In the General Synod debates this week, it has been clear that the Synod wishes to affirm the consecration of women as bishops and also to ensure that traditional Anglicans are not excluded. In 1992 solemn, morally binding assurances were given that "traditionalists" had an honoured place in the Church of England and that place was not merely temporary.
The Lambeth Conference of 1998 passed a resolution, for which I, and other traditionalist bishops, worked with Bishop Victoria Matthews and other women bishops. This resolution, passed by a large majority, affirms "that those who dissent from, as well as those who assent to, the ordination of women to the priesthood and episcopate are both loyal Anglicans" (Lambeth Conference 1998, Resolution III.2), and were to be treated as such.

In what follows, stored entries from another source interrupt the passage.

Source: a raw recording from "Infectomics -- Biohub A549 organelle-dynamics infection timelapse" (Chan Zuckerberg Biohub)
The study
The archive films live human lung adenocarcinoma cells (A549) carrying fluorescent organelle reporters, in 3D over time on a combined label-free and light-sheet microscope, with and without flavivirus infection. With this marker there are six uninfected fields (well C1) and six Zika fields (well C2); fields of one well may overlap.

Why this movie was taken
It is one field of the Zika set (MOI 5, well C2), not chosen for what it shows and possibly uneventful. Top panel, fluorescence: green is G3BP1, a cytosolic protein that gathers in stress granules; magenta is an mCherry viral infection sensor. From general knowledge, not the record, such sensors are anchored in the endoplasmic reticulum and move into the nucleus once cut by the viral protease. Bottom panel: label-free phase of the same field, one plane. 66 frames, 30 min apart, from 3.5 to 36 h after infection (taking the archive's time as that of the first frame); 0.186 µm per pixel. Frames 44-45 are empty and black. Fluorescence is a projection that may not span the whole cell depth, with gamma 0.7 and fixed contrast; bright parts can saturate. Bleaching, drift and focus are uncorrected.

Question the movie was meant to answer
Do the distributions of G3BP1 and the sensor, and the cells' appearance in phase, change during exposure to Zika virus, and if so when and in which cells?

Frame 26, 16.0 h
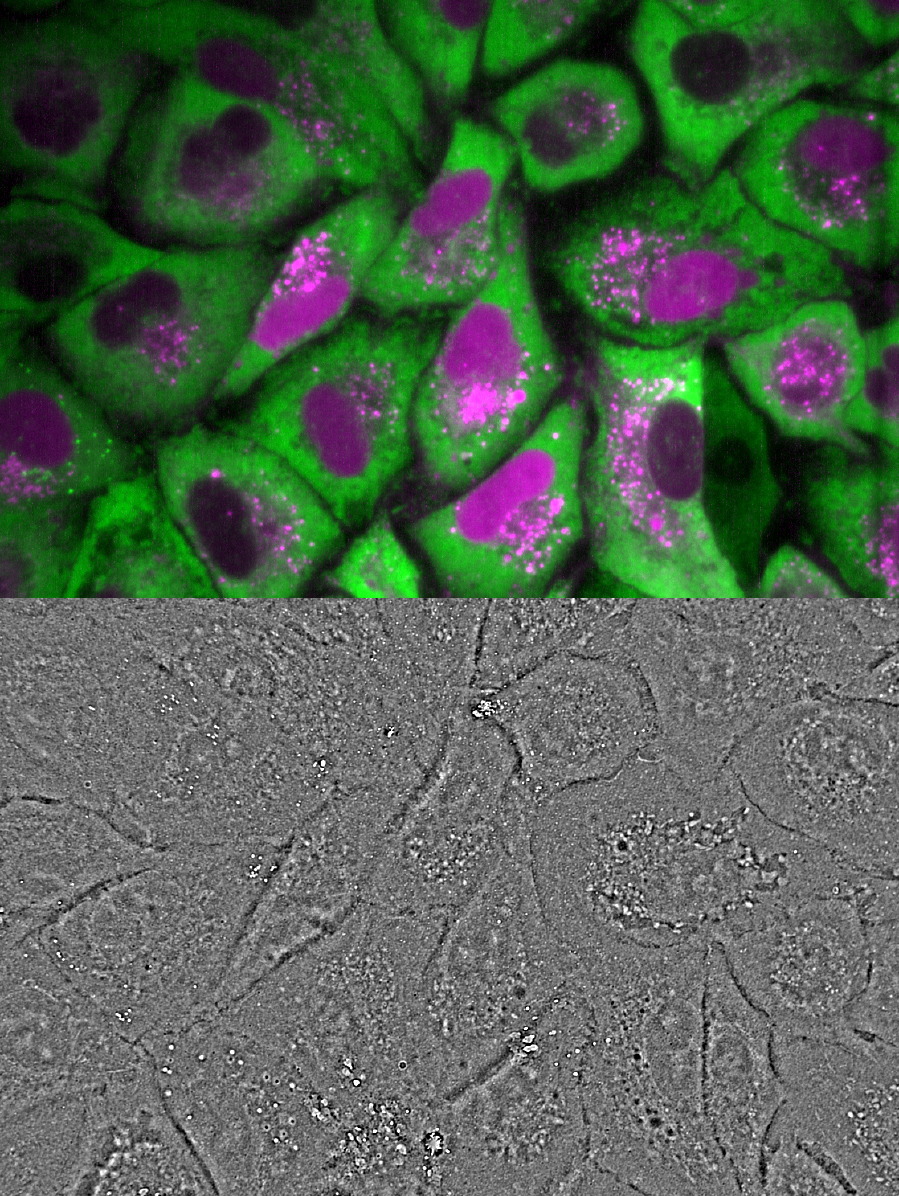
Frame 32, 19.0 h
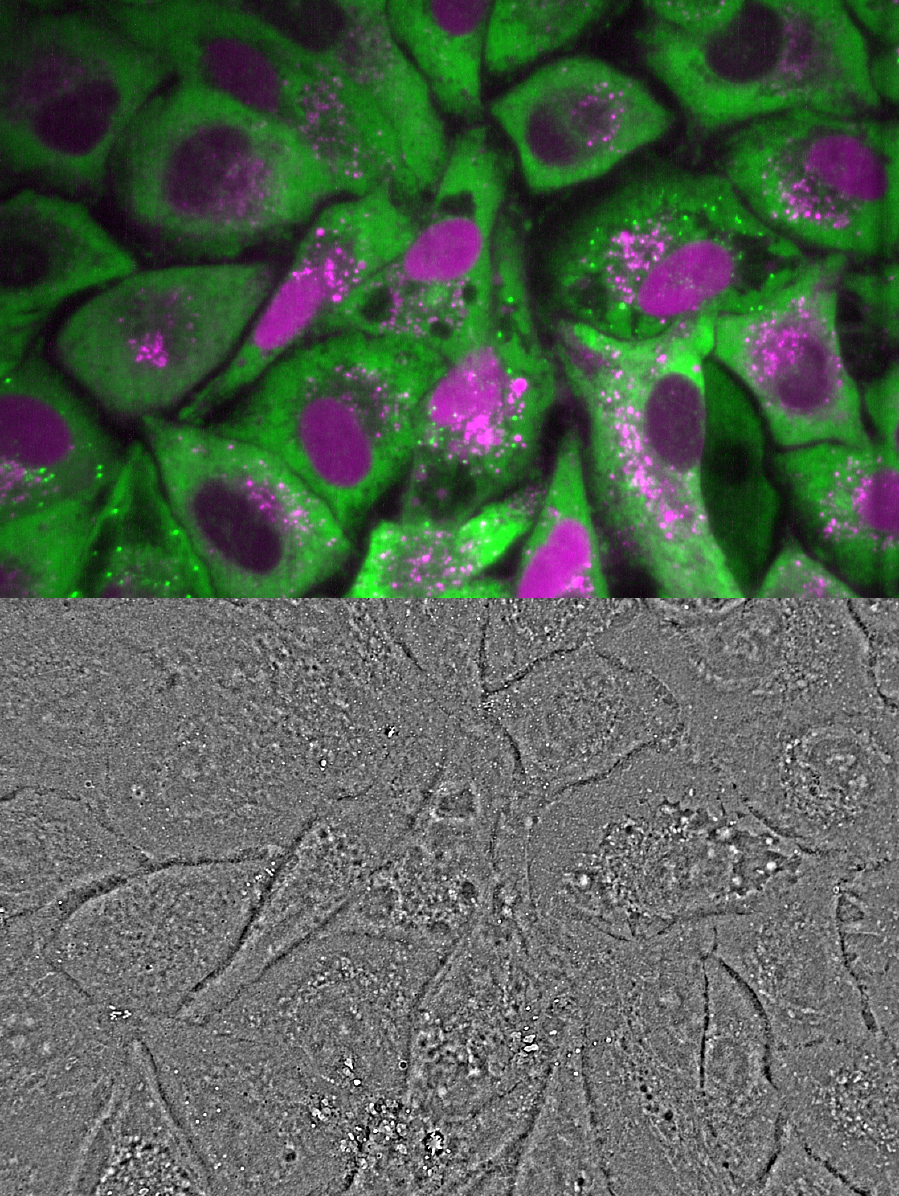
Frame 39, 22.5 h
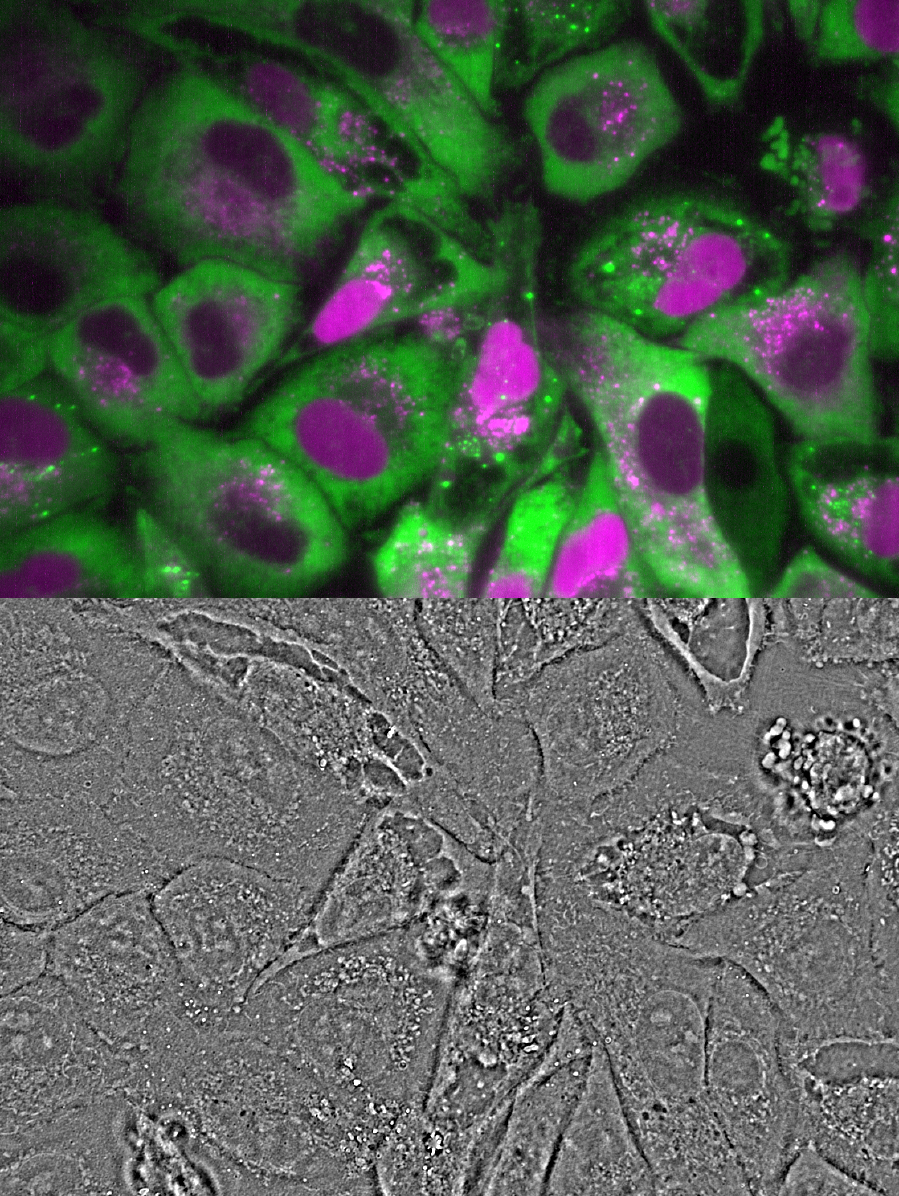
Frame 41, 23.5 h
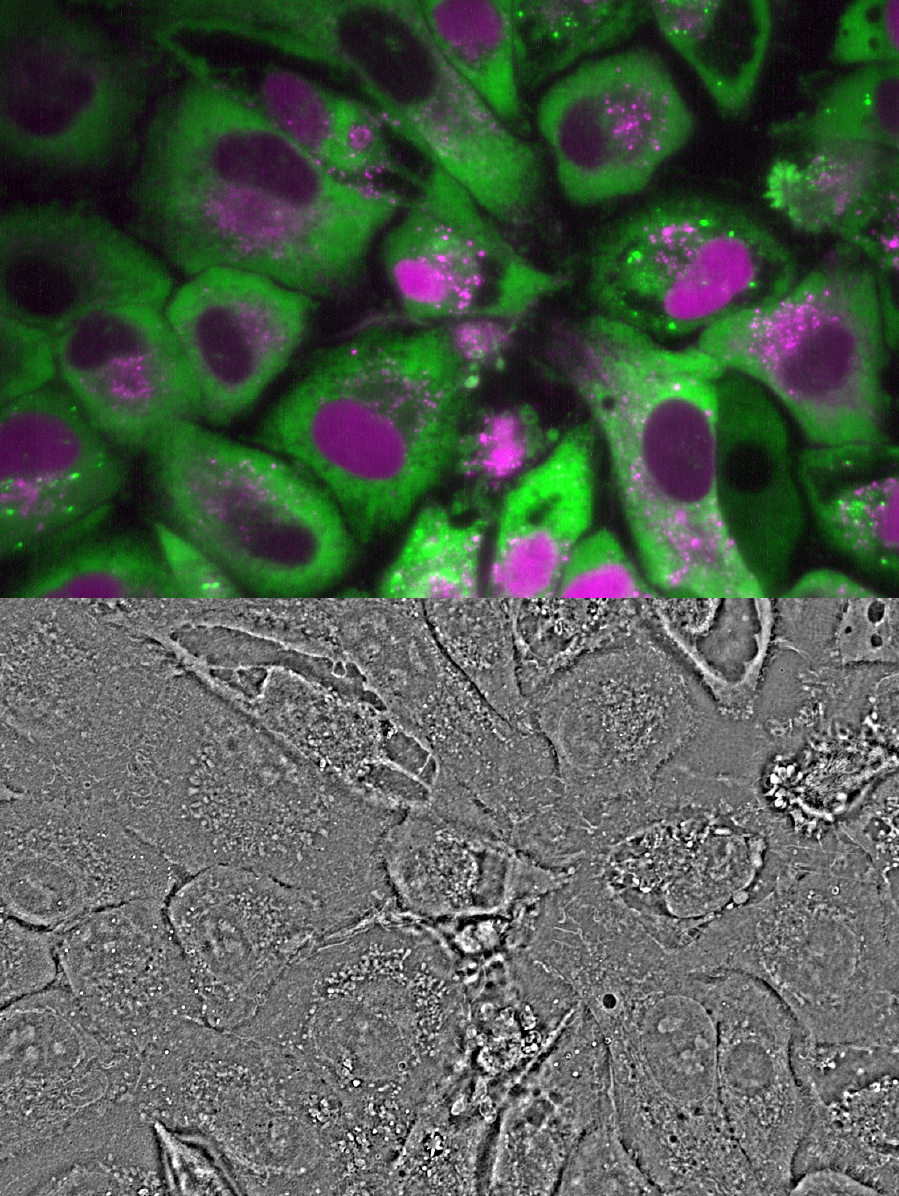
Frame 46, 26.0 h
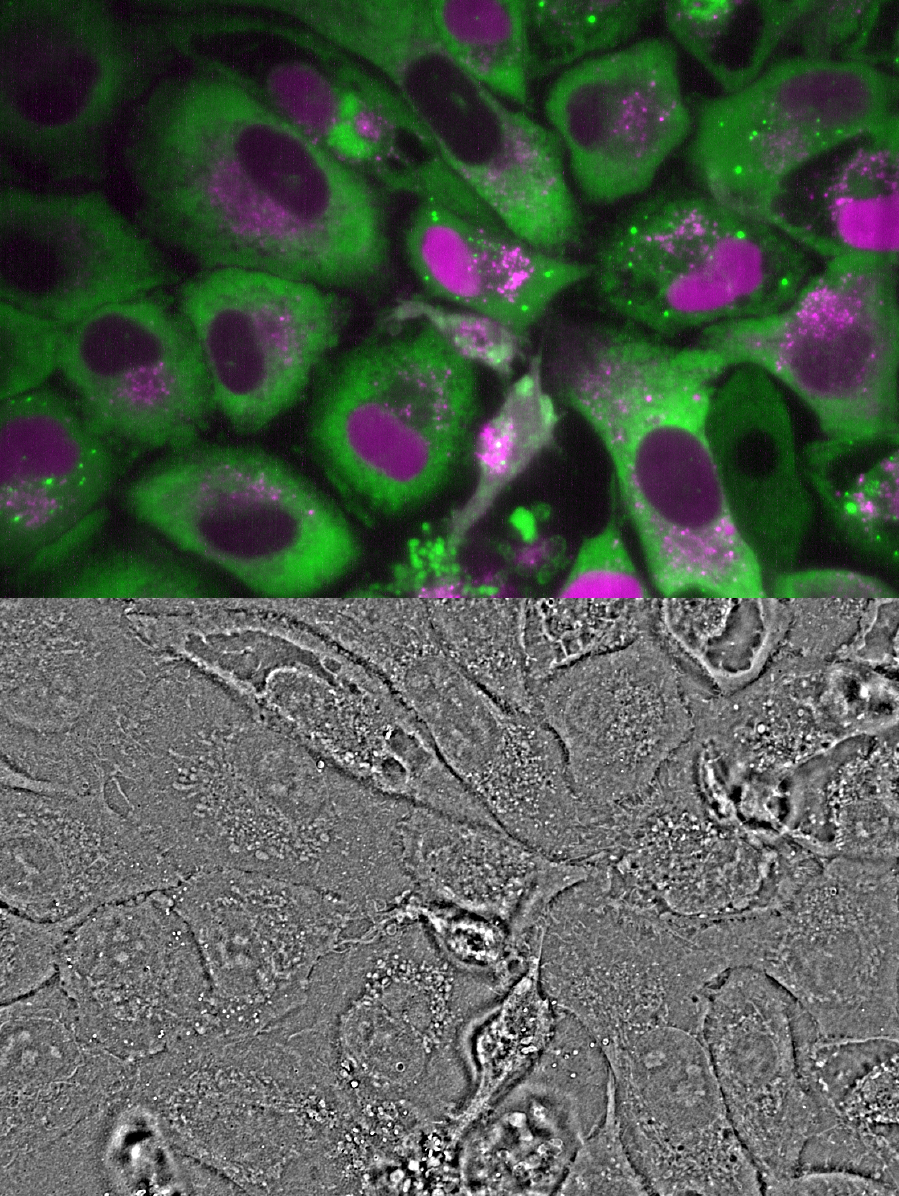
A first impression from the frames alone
A recurring order: nuclear sensor, then G3BP1-free compartments, then their shrinkage near the time foci appear. Frames: in the large cell compartments open at 16.5 h and shrink as many foci appear at 18.5-19 h. The central cell opens compartments by 17 h; some have shrunk by 19-20 h, and foci become prominent by 21-23 h. The spindle cell's compartments vanish by 24 h and small foci are present by 26 h. Inference: resolving a vacuole may itself trigger translational arrest, by returning fluid, ions or calcium to the cytosol or by ER stress signalling through PERK, instead of both being parallel damage. The order is not universal, because the left-edge cell has foci without obvious compartments.

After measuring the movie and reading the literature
Bubble-like compartments often precede stress-granule-like dots in Zika-exposed cells
In 13 of 23 Zika-exposed lung cells scored by eye, G3BP1-free compartments were visible before sharp G3BP1 dots appeared, but the other 10 showed no obvious large compartment first and 4 of the 13 formed dots while theirs stayed open or grew, so compartment collapse is not required for the dots.

The causal idea fails first. Resolving a compartment is not required for G3BP1 foci: of 23 Zika-exposed cells with an abrupt foci onset, scored by eye and unblinded, 10 had no obvious large compartment beforehand (3 of them doubtful), and 4 of the 13 that did had it open or growing at onset. No mechanism can be tested here, and a lag cross-correlation was not run because only three area traces are usable.

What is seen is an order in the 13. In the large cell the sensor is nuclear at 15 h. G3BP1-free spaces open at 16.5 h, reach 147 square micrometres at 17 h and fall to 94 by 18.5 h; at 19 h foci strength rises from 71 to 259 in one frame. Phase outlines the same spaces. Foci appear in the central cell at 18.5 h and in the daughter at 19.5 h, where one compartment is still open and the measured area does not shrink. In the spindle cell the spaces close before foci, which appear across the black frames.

The Rochester report on women bishops in the Church of England set out theological arguments in favour and against, and recognised an impasse. This report has never yet been debated in the dioceses.
The revision committee, which has produced the legislation being debated, itself admits that its proposals will not satisfy traditional catholics and conservative evangelicals. If there is not to be "a great Ejectment" there needs to be statutory provision for an assured place in the Church of England for those who believe that women bishops need a wider catholic consent and for evangelicals who believe that the Bible teaches "a male headship".
Doubtful sacraments must be avoided. What is so far on the table in the draft legislation, although it makes some provision, does not go far enough. As women bishops do not have wider catholic consent, arrangements for traditionalists need to be statutory and not by delegation.
The Archbishops' amendment, which the House of Bishops encouraged them to produce, passed by an overall majority of Synod, but was narrowly defeated in the House of Clergy, was intended to do just that.
As the legislation goes forward for debate in the dioceses, the wider Church of England needs to ensure its limits are not narrowed; that loyal and faithful Anglicans are not excluded.